Here he experimented with new techniques of glassblowing ( marbling, reflections, layers of glass with inclusions of gold and silver foils, blisters ).

In 1874 he took over the management of his father's business, the international reputation gained little later. A year later he married the pastor's daughter Henriette Grimm. He moved into the studio La Garenne and established in 1883 a further workshop: It emerged workshops for pottery, glass and wood.

In 1885 he traveled to Berlin and studied at the Decorative Arts Museum, the famous collection of Chinese glass art.

He opened outlets in Paris (1885 ), Frankfurt ( 1887) and later in London. In 1889 he employed more than three hundred employees.

In the 1890s Gallé concentrated more and more on the glass art, although he previously won three gold medals for its faience work.

In 1901 he founded with his brothers Augustin and Antonin Daum and René Lalique and Gabriel Argy -Rousseau, the École de Nancy, which represented, among others, the interests of glass artists. He was its first president.

He died on 23 September 1904 in Nancy from leukemia. His widow and his son Paul Perdrizet led the operation until the early 30s on. However, it lacked the typical for the earlier years wealth of artistic and technical innovations.

Exhibitions and awards

  • Officer of the Legion of Honor, 1889
  • Commander of the Legion of Honor, 1900

Work and assessment

Although Gallé also occupied himself with wood and ceramic works, it is above all its glass and crystal work, which contributed to his international fame. His typical works include cameos glasses: monochrome blown vases that were captured with multiple layers of colored glass and cut into the various ornamental reliefs. In 1897 he invented a highly complicated technique called marquetry de verre, a sort of inlay in glass.

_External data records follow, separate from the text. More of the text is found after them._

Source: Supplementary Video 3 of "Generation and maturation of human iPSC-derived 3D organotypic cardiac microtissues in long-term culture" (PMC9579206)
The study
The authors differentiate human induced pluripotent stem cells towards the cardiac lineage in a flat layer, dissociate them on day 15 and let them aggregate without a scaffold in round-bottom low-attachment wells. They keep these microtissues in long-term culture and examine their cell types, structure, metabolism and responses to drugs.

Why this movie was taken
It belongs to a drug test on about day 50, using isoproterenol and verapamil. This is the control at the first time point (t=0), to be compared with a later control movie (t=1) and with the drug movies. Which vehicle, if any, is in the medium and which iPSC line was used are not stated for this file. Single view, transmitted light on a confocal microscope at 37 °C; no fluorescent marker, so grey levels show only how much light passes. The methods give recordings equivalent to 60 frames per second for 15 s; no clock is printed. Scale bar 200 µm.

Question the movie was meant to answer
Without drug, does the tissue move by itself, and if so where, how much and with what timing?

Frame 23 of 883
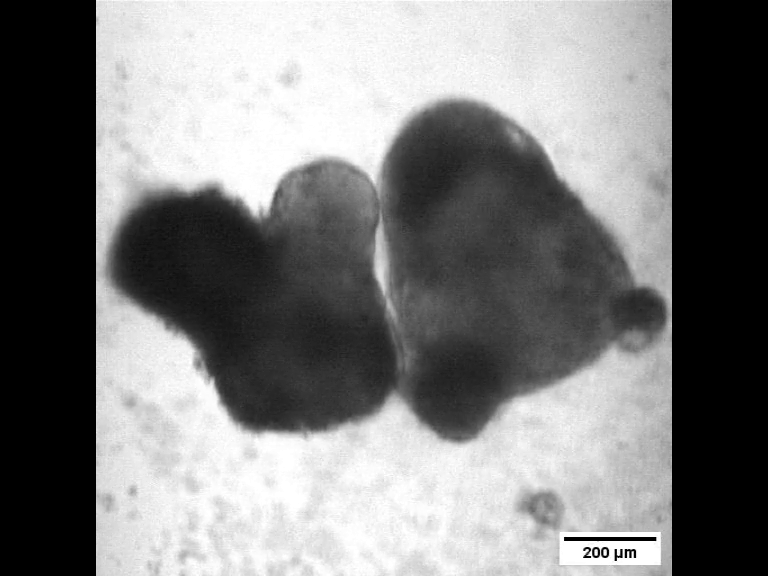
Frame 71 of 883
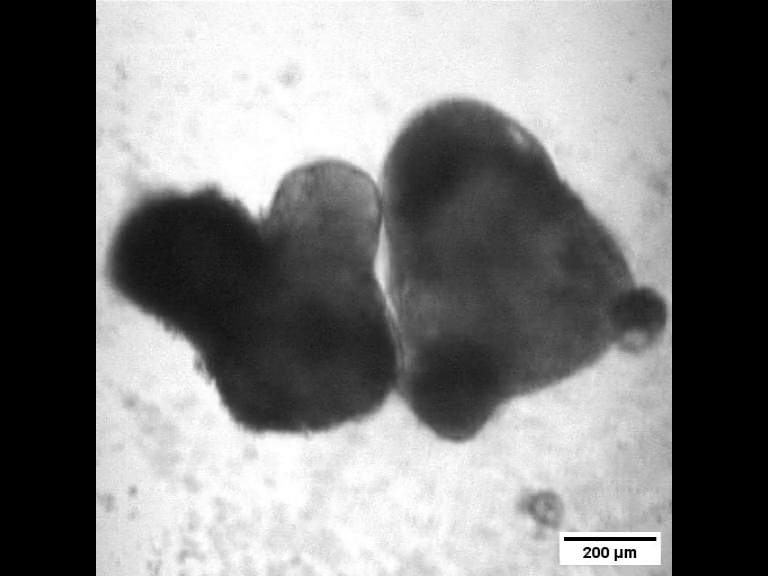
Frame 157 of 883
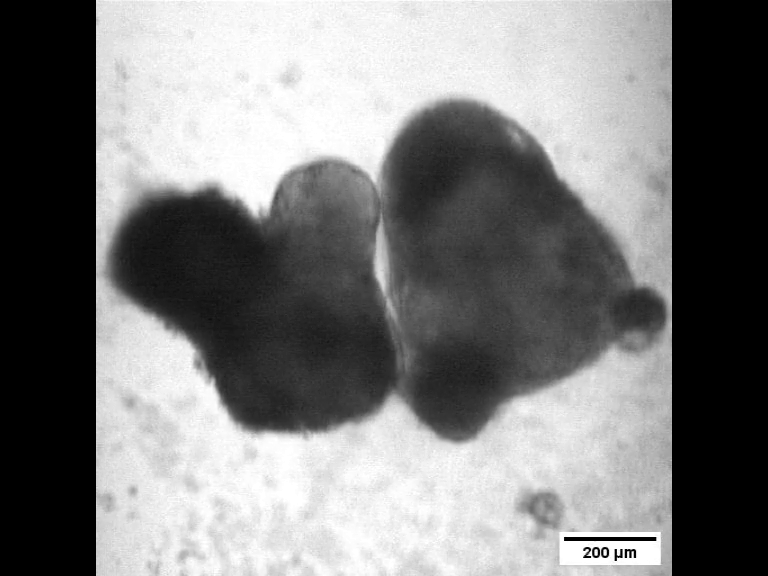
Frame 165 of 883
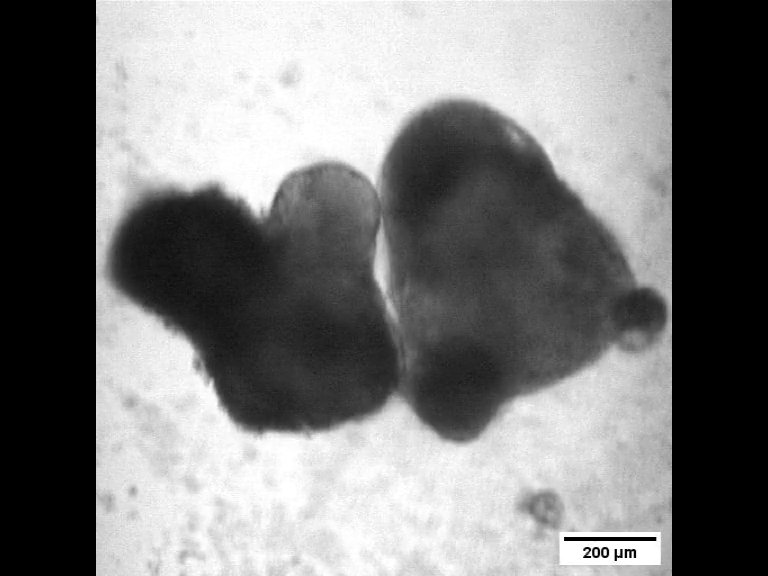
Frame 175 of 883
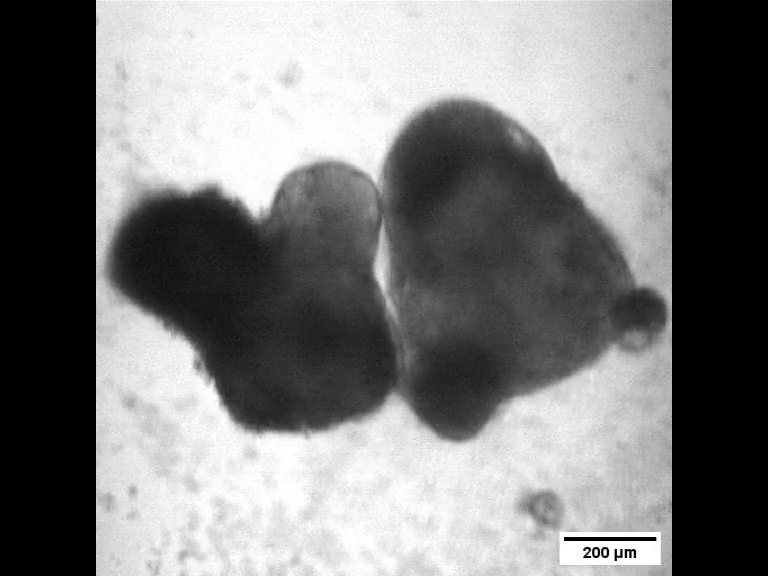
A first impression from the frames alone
The right body's crown leads its lower tip in every beat, so the pivot of its turn seems to shift within a beat. Seen: at onset the crown has usually moved 3–4 µm toward the lobe while the lower tip has moved only about 1.5–3 µm (frames 23, 157, 269, 407, 551, 689, 821). Near frame 549 the crown starts ahead of the tip. About 0.13 s later (frame 165) the crown is still at about 4 µm while the tip has gone on to almost 5 µm. Fixed lever arms would keep the crown-to-tip ratio constant, but it reverses. Inference: this strains my earlier reading that the left base simply levers the body round from below. The withdrawing lobe may first pull the crown through their shoulder contact, with the base pushing the lower lobe afterwards. Alternatively the right body contracts on its own, or fluid in the closing and opening cleft drags it. The two contacts would then transmit force in opposite senses at different times.

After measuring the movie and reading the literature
A beating heart-tissue lump swings its neighbour
In two films of what looks like one pair of touching lab-grown heart tissues, one lump hardly changes shape in the image but swings like a stiff body in every beat, and the point it swings about slides by roughly a tenth of a millimetre; that its neighbour drives it at two contact sites is likely but untested.

What drives the motion is untested: there is no calcium signal, force, cut contact or second view, and the pair was seen only twice.

The movie shows two touching lumps of human cardiac tissue. In all seven beats the left one deforms, while the right one turns anticlockwise by about 0.02 rad and swings back. The first reader thought the right lump's pivot shifts within each beat.

It does. By interior texture, the crown's leftward motion exceeds the lower lobe's rightward motion in 7 of 7 beats at onset and falls below it in 7 of 7 about 0.24 s later. The fitted pivot rises from y=312 px at onset to 271 at the peak and about 255 in relaxation. At matched rotation on rise and fall, the outline gives a shift of about 114 µm up and 37 µm left. Synthetic movies turned about a fixed point do not show this, although heavy compression drifts 8 px the same way. That control was run on the outline, not on texture. One correction: crown and right tip edge start together; they differ in how fast they fill their excursion.

The later control movie, by its shape the same pair, repeats the pivot shift. Its beats are less uniform: crown-dominant at onset in 6 of 7, lower-dominant at the end in 5 of 7.

The right lump scarcely strains in texture (≤0.17%), whereas the same fit finds about 2% in the left lump. So it looks carried. Left tissue at the upper contact moves left early; at the lower contact it moves right later. Interpolating between those two motions puts the pivot within 1-27 px of its measured height (my arithmetic). I infer a stiff passenger driven at two sites with changing weights, about 65% likely. This keeps the reader's two contacts, but not a strict pull-then-push.

Several measurements cut against it. The contact patches were chosen by eye, and all four alternatives correlated poorly (0.35-0.52). At the lower contact in the first movie the passenger moves farther than its driver. In the second movie the base's edge reverses while the tip is still displaced. The upper contact slips or stretches, the bud lags, and outline fits worsen toward the peak. Weak or out-of-plane contraction, tilt and drag remain open.

Fig. 8 and the text seen report only beat rate and a scalar trace. That trace method lacks direction. The nearest opened paper couples two beating spheroids by compression; it measures no rotation. What remains new is one pair with a carried partner and a moving pivot.

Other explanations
(a) Right body contracts itself: about 15%. For: it should contain cardiac cells; the outline misfit and the passenger outrunning its driver at the lower contact in Video 3. Against: texture strain ≤0.17% beside about 2% in the neighbour; synthetic fixed-pivot outlines also give R2 only 0.82-0.86. Weak or out-of-plane activity is not excluded.
(b) Strict sequence, lobe pulls first and base pushes afterwards (reader's version): a variant of the best explanation, about 10% of its 65%. Against: the lower contact already moves at +0 (0.9 µm).
(c) Tilt or rolling of a 3D body seen in projection: about 10%; no second view.
(d) Fluid drag in the cleft: about 5%; motion follows displacement and returns, but reversible drag would return as well.
(e) One fixed lever: <3%; pivot shift in 2 of 2 movies against the synthetic fixed pivot.
(f) Raster skew, codec or display: <3%. Skew is at most one 17 ms frame, the shift runs over about 200 ms; codec steps exist in outline profiles, but texture agrees.
Remaining few per cent: unlisted causes.

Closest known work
Nearest opened: PMC8313529, pairs of iPSC cardiac spheroids that synchronise under compression with mechanical coupling. Same: two cardiac aggregates interacting mechanically. Differs: both beat, coupled through a plate and probe; areas and heights are measured, not rotation of a partner. Left as new: a nearly non-straining partner turned about a moving pivot, in one pair.
PMC5929561 (opened): fused cardiac spheroids conduct impulses across junctions; electrical.
PMC5805275 (opened): MUSCLEMOTION sums pixel change and lacks vector direction, so it cannot separate carried from contracting tissue.
Abstract listings only: PMC6224482, marker-free motion tracking; PMC12119561, rigid heart motion as an error source.
Other searches showed no match; they cover titles and abstracts of one index.

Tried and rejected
Outline tracking alone: sensitive to macroblock steps, so texture was added. Crown earlier than tip in onset: rejected. Fixed pivot plus noise or compression: rejected for +0 to +14 frames. Active right-body shortening: not found in texture, though outline affine strain reached 0.28%. Points on the translucent lobe: noisy, the threshold contour cuts through it. Patches with beat SEM above 0.35 µm were dropped before the texture fits. Scripts failed at checks and were redone. Not done: texture fit on synthetic movies, confidence limits on strain, odd frames, an independent pair.

In his Verreries parlantes ( " Speaking glass art" ) he tried vases for specific text of contemporary symbolic Lyricist (eg, Baudelaire or Maurice Maeterlinck ) to model and had engraved appropriate lines of poetry.

His vases and lampshades are sought-after collector's items and are exhibited in many museums around the world. He got his inspiration from extensive involvement with nature: he was early on fascinated by the world of plants and put these impressions into his designs. Like many artists of his time Gallé was influenced by Japonism, whose style is again found in the ornamental decoration of some of his art glasses. Following the pattern of nature he made also furniture designs with partially precious inlay work, in which he combined indigenous and exotic wood effective.

Emile Galle is considered one of the most outstanding glass artists of his time. The art world owes her great and decisive progress in the development of glass art. He managed to combine intense colors and still got transparency of the glasses.

Curiosities

The 1948-born Swiss writer Martin Suter published in 2011 the novel Allmen and the Dragonflies ( ISBN 978-3-257-06777-4 ). At the center of the novel are five Gallé bowls with dragonflies. Their theft, sale and re-emergence in the context of insurance fraud worth millions and ruthless passion for collecting drive the action.